The rapper’s lawyers are claiming their client is protected under the First Amendment.
Attorneys for Sean “Diddy” Combs have filed a new motion to overturn the rap mogul’s convictions, claiming that his notorious sex parties known as “freak-offs” were legal pornography shoots protected by the First Amendment, Billboard reports.
During his trial in May and June of 2025, the jury acquitted Combs of three charges of sex crimes and racketeering and convicted him on two counts of transportation to engage in prostitution. Now, Diddy’s lawyers are arguing that the remaining charges, which come with a maximum sentence of 20 years in prison, should be discarded.
The motion argues that the freak-offs do not fall under the definition of prostitution. “Sean Combs sits in jail based on evidence that he paid adult male escorts and entertainers who engaged in consensual sexual activities with his former girlfriends, which he videotaped and later watched with the girlfriends,” the motion says. “That is not prostitution, and if it is, his conviction is unconstitutional.”
The videotaped freak-offs, the motion continues, were actually pornography movies that should enjoy constitutional free speech protections. “He was producing amateur pornography for later private viewing,” his lawyers claim. “This is protected First Amendment conduct that no substantial government interest justifies prohibiting, since the films depicted adults voluntarily engaging in consensual activity.”
In 2023, Combs’ ex-girlfriend Cassie Ventura was the first of many women to come forward with allegations against the rapper when she filed a civil suit alleging that she was raped and abused during their relationship.
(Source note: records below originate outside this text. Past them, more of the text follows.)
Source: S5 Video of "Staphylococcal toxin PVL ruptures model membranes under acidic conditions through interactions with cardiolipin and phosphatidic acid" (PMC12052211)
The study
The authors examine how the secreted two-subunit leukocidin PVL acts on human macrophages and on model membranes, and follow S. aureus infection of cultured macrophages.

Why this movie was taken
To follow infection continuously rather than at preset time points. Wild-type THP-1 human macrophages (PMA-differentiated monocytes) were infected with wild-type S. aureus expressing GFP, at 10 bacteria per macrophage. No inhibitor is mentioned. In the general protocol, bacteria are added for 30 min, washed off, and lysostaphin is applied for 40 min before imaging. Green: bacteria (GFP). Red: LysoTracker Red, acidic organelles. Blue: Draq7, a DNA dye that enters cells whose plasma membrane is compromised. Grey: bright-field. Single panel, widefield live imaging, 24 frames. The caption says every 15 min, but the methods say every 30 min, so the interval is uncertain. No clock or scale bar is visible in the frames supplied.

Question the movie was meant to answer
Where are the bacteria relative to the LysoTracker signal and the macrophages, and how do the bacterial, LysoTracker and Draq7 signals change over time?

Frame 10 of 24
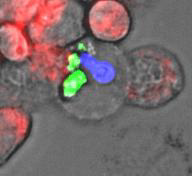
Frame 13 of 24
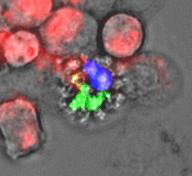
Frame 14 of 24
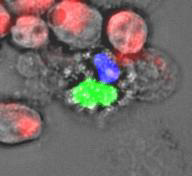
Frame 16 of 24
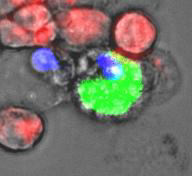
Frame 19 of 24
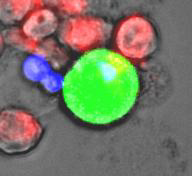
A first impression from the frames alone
A scavenging neighbour loses acidity one frame after surrounding corpse-derived GFP, without a visible bacterial mass of its own. Seen: this cell's LysoTracker abuts the corpse in frames 11-12, then surrounds a small GFP focus in ring-like structures at frame 13. Nearly all its acidic signal is gone at frame 14, and Draq7 enters at 15-16. No GFP mass is seen in its body. Known: PVL binds C5a receptors from outside, and ingested S. aureus can damage phagosomes. Inference: eating toxin-coated debris or released bacteria could carry the toxin straight into lysosomes, so scavenging itself may spread death. Toxin diffusing from the corpse is the main alternative. One event only.

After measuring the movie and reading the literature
Neighbour of burst macrophage loses acidity, then dies
In one filmed case, a macrophage overlapping a dead, bacteria-filled one lost its acidic staining within one frame and then died, but whether it had eaten anything from the corpse cannot be seen.

This rests on one event in one movie, and the tests that would show eating (depth, uptake block, many pairs) could not be run.

A macrophage full of green S. aureus loses its acidic staining at frame 8 and takes up Draq7 at frame 9. A second macrophage lies against its left side. The first reader proposed that this neighbour scavenges the corpse and is killed by what it eats.

The neighbour's death is seen. Its LysoTracker signal falls from 39.8 to 1.5 between frames 13 and 14 and stays low through frames 15-16; Draq7 enters at frame 15. Of three measured cells touching the corpse, it is the only one with an abrupt loss at that step. Fig 5 shows the same field with labels that fit 10 min per frame.

The eating is not seen clearly. The yellow focus in red rings at frame 13 is a few pixels, lasts one frame and lies within the corpse's outline. Red and green already meet at frames 10-11, the latter out of focus, so overlap would look alike. Nor was the neighbour shown free of bacteria: visible bacteria are mostly grey in frames 22-24, and bright granules, bacteria or debris, lie beside it in frames 14-16.

Scavenging is not needed for the sequence. With PVL alone, acid loss preceded Draq7 in 11 of 13 scored cells and coincided in 2. That comparison is weak: untreated S1 gave no deaths to score, and its red area fell threefold without death. In S10, cells die within spreading bacteria; 90 of 102 early new deaths had bacterial signal close by, which suits uptake as well as toxin. Deaths cluster near earlier deaths in S6 but also in S7 without PVL, so PVL is not implicated.

The right-hand macrophage touches the corpse from frame 9 without clear Draq7 until about frame 24, which argues against simple diffusion. But its own red fell between frames 11 and 12 and it later looks pale, so it is a poor control.

The source paper describes only the first cell; the second nucleus appears uncommented in Fig 5. Nearest known is serial killing of macrophages that ingest dead infected ones, in M. tuberculosis. Six searches of open papers found no S. aureus and PVL equivalent.

My commitment, by judgement: local toxin or bacterial damage without scavenging about 60%, scavenging about 20%, independent infection about 15%, other about 5%. The mechanism is untested.

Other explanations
(1) Scavenging delivers toxin or bacteria to lysosomes (first reader), about 20%. For: red rings around a yellow focus one frame earlier; only this 1 of 3 contacting cells then lost its signal abruptly. Against: one frame, inside the corpse footprint, no depth information, n = 1, and PVL alone suffices for the sequence. (2) Independent infection with dim or out-of-focus bacteria, about 15%. For: culture infected at 10 per cell; bacteria can appear grey here; granules beside the cell in frames 14-16. Against: no green focus of its own in frames 1-9 (maximum green excess 7-14), with poor detection limit. (3) Imaging artefact or unrelated causes, about 5%. For: red fluctuates from frame to frame and frame 11 is defocused. Against: the loss lasts and Draq7 follows. Separately, the chance that the apparent engulfment is only overlap is about 50%, by judgement.

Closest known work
Nearest opened: PMC5319838 (Mahamed 2017, passages read): live imaging shows human macrophages taking up dead M. tuberculosis-infected macrophages and dying in turn, and acidification lost on cell death. Same: proposed serial killing by corpse uptake. Different: organism, bacterial clump load rather than leukocidin, and uptake demonstrated. What would be left as new: the same in S. aureus, with lysosome failure before death; this movie does not establish it. PMC12052211 (source, passages read): same acid-loss-then-Draq7 order with purified PVL and in the first infected cell; no scavenging neighbour. PMC5491559 (review passages read) cites Greenlee-Wacker 2014: S. aureus-laden neutrophils resist uptake by macrophages; different corpse and opposite direction; the original was not opened. PMC9947526 (passage read): general discussion of infected-corpse uptake. Abstract openings only: PMC5064327 (alpha toxin impairs efferocytosis), PMC4466499 (LukAB kills monocytes via NLRP3/ASC when extracellular).

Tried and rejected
Global dimming as the cause: rejected, other cells keep red and the second cell stays dark. Earlier decline in the second cell: not claimed, because its boxes in frames 1-10 include neighbours' red. Texture test for hidden bacteria in the second cell: uninformative (about 12-18 throughout, normal cytoplasm is textured), though it detects free bacteria. Clustering: new deaths near old ones, medians 17-35 px against random 52-95 in S6 frames 2-7, and 11-37 against 61-92 in S7 without PVL; nuclear drift and flicker inflate it and the null is textured tissue, so it gives no PVL dependence. Later it vanishes or reverses (S6 frame 13: 21.4 against 20.4). S10 shows no clustering at frame 4 (98.8 against 80.6). Bacteria near new deaths in S10 is above chance early (0.67-1.0 against 0.41-0.58) but not in frames 10-11 (0.71 against 0.73-0.81). S2 lag used fixed positions without tracking and S1 offered 0 deaths, so the order has no internal control. Right-hand neighbour as a control: one cell, faint, pale from about frame 14, red falling at frames 11-12. A third Draq7 nucleus appears up and left at frames 20-21, beside the second corpse; not analysed further.

Combs was arrested and charged with racketeering conspiracy and sex trafficking in September 2024. During his trial earlier this summer, prosecutors accused Combs of running a criminal enterprise that used kidnapping, drugs, bribery, and other methods to orchestrate the “freak-offs.”
On July 29, Combs’ lawyers filed a different motion to free him on a $50 million bond; it remains under consideration. President Trump is also reportedly considering granting him a presidential pardon, according to a Deadline report.